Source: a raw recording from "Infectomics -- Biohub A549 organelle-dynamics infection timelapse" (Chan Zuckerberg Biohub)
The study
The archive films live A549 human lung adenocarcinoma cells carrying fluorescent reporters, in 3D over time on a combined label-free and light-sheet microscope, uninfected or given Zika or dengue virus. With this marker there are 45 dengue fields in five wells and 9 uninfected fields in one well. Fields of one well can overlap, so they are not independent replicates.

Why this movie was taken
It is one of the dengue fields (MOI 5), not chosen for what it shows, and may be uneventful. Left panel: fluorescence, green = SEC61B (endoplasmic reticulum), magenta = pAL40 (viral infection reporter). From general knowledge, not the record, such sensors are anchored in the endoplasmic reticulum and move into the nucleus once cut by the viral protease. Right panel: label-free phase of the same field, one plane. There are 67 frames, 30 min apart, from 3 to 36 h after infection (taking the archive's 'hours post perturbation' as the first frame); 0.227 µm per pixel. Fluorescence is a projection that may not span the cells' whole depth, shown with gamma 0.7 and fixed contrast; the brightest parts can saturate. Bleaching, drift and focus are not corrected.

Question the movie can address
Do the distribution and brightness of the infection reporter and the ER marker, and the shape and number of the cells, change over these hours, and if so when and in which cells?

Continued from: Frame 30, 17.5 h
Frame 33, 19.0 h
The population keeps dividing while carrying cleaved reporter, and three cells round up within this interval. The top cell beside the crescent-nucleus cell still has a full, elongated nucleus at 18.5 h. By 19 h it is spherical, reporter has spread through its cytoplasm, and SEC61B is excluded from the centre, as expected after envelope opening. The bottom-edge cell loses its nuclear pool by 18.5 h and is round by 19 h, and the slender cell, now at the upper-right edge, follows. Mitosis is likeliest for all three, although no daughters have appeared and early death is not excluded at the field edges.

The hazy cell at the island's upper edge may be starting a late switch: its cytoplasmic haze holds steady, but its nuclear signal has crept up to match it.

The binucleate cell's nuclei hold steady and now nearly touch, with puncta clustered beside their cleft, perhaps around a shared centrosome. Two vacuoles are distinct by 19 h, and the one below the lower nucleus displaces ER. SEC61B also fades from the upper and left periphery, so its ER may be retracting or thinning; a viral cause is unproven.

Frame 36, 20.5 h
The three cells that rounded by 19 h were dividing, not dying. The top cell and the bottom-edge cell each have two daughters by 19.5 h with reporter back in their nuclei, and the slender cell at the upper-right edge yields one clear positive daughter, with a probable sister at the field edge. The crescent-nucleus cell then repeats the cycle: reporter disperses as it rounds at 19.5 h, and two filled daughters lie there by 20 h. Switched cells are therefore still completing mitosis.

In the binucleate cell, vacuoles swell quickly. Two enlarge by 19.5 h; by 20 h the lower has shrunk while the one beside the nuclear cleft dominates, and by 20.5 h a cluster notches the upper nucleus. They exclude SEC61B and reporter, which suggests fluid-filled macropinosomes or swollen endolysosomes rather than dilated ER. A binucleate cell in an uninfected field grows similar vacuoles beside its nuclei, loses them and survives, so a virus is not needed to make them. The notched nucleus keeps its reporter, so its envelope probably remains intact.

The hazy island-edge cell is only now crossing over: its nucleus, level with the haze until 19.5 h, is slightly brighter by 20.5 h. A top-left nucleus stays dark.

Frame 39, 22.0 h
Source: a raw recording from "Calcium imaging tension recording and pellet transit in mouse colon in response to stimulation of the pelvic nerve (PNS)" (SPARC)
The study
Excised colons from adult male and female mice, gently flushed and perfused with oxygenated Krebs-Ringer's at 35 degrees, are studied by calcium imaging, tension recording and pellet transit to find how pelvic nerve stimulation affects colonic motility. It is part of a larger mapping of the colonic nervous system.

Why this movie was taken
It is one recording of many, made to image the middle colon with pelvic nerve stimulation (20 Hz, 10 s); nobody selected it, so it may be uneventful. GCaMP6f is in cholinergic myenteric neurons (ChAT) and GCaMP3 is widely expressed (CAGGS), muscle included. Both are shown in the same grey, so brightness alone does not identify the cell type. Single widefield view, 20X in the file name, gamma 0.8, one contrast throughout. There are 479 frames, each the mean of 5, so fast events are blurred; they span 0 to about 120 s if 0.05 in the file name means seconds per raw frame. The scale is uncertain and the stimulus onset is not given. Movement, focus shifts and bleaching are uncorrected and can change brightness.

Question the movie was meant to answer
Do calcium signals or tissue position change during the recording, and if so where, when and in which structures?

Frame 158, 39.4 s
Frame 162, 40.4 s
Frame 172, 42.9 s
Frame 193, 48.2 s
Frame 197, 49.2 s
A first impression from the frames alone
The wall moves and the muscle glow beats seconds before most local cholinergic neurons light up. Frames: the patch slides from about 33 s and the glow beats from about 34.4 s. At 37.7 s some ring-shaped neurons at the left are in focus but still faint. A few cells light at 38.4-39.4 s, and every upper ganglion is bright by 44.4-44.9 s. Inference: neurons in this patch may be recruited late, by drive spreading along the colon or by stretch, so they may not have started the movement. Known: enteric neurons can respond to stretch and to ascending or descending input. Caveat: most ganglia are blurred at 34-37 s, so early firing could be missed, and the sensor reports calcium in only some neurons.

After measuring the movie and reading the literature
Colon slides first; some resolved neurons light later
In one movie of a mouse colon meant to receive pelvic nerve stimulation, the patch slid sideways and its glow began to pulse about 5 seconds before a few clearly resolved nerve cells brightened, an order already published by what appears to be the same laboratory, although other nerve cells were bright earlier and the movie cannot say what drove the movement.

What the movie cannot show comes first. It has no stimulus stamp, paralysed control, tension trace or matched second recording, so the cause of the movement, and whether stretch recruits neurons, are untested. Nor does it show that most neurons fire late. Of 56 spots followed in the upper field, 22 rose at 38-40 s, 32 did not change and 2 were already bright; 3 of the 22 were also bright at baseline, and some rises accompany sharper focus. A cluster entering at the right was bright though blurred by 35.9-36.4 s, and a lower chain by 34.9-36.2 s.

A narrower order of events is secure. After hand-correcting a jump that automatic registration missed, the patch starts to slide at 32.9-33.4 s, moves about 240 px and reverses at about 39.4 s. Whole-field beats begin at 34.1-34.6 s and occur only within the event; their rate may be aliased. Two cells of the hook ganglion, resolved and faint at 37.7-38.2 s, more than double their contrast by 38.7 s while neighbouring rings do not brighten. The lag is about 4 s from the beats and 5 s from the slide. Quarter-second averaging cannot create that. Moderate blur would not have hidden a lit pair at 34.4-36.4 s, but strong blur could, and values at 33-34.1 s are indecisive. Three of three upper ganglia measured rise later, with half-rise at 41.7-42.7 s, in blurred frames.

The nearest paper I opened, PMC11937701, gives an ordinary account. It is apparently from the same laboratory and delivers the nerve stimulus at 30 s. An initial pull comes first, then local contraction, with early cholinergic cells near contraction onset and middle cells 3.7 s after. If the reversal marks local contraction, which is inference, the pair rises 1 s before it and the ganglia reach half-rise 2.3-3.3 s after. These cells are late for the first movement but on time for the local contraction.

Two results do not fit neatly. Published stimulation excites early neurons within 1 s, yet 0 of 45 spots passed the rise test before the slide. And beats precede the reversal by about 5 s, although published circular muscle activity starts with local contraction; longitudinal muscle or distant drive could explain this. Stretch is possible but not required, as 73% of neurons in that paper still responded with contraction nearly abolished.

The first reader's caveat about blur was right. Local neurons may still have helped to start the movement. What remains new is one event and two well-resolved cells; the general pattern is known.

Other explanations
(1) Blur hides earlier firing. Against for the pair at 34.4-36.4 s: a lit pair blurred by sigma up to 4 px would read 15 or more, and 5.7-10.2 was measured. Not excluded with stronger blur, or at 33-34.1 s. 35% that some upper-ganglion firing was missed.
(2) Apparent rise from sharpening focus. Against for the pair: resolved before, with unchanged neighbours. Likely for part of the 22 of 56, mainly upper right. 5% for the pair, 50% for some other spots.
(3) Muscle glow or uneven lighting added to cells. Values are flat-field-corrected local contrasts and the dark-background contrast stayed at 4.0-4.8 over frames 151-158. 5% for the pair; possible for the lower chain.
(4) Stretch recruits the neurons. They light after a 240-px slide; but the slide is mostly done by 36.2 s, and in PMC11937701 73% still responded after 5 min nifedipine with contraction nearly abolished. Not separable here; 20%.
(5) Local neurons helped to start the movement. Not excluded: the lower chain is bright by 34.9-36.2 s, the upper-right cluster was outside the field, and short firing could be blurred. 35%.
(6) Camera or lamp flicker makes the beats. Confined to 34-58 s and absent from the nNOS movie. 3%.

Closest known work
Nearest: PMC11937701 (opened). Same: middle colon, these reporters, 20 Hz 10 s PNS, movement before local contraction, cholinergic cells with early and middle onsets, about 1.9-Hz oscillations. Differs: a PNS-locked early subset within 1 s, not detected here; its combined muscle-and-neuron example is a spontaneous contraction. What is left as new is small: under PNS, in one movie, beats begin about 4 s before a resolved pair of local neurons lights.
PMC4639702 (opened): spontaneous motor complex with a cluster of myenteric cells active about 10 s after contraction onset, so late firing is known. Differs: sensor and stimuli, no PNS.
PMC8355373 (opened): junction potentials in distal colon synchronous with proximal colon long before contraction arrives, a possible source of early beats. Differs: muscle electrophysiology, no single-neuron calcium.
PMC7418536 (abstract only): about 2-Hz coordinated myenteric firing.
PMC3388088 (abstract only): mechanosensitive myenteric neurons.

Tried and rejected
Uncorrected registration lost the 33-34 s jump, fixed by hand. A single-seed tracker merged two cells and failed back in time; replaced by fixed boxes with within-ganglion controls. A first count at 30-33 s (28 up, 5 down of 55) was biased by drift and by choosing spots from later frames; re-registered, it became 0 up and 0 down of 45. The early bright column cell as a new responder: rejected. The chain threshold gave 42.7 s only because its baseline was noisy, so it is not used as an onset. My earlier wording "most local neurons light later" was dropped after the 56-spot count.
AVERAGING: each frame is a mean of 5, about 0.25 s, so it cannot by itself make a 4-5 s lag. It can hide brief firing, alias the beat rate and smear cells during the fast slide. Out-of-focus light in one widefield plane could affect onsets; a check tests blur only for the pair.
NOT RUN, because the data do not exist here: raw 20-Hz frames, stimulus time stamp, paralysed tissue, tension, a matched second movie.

● **TRY IT**: The lines holding the word "when" are the answer. Pull them out of the records and copy them.

● **EXERCISE SOLUTION**:
Do the distribution and brightness of the infection reporter and the ER marker, and the shape and number of the cells, change over these hours, and if so when and in which cells?
Do calcium signals or tissue position change during the recording, and if so where, when and in which structures?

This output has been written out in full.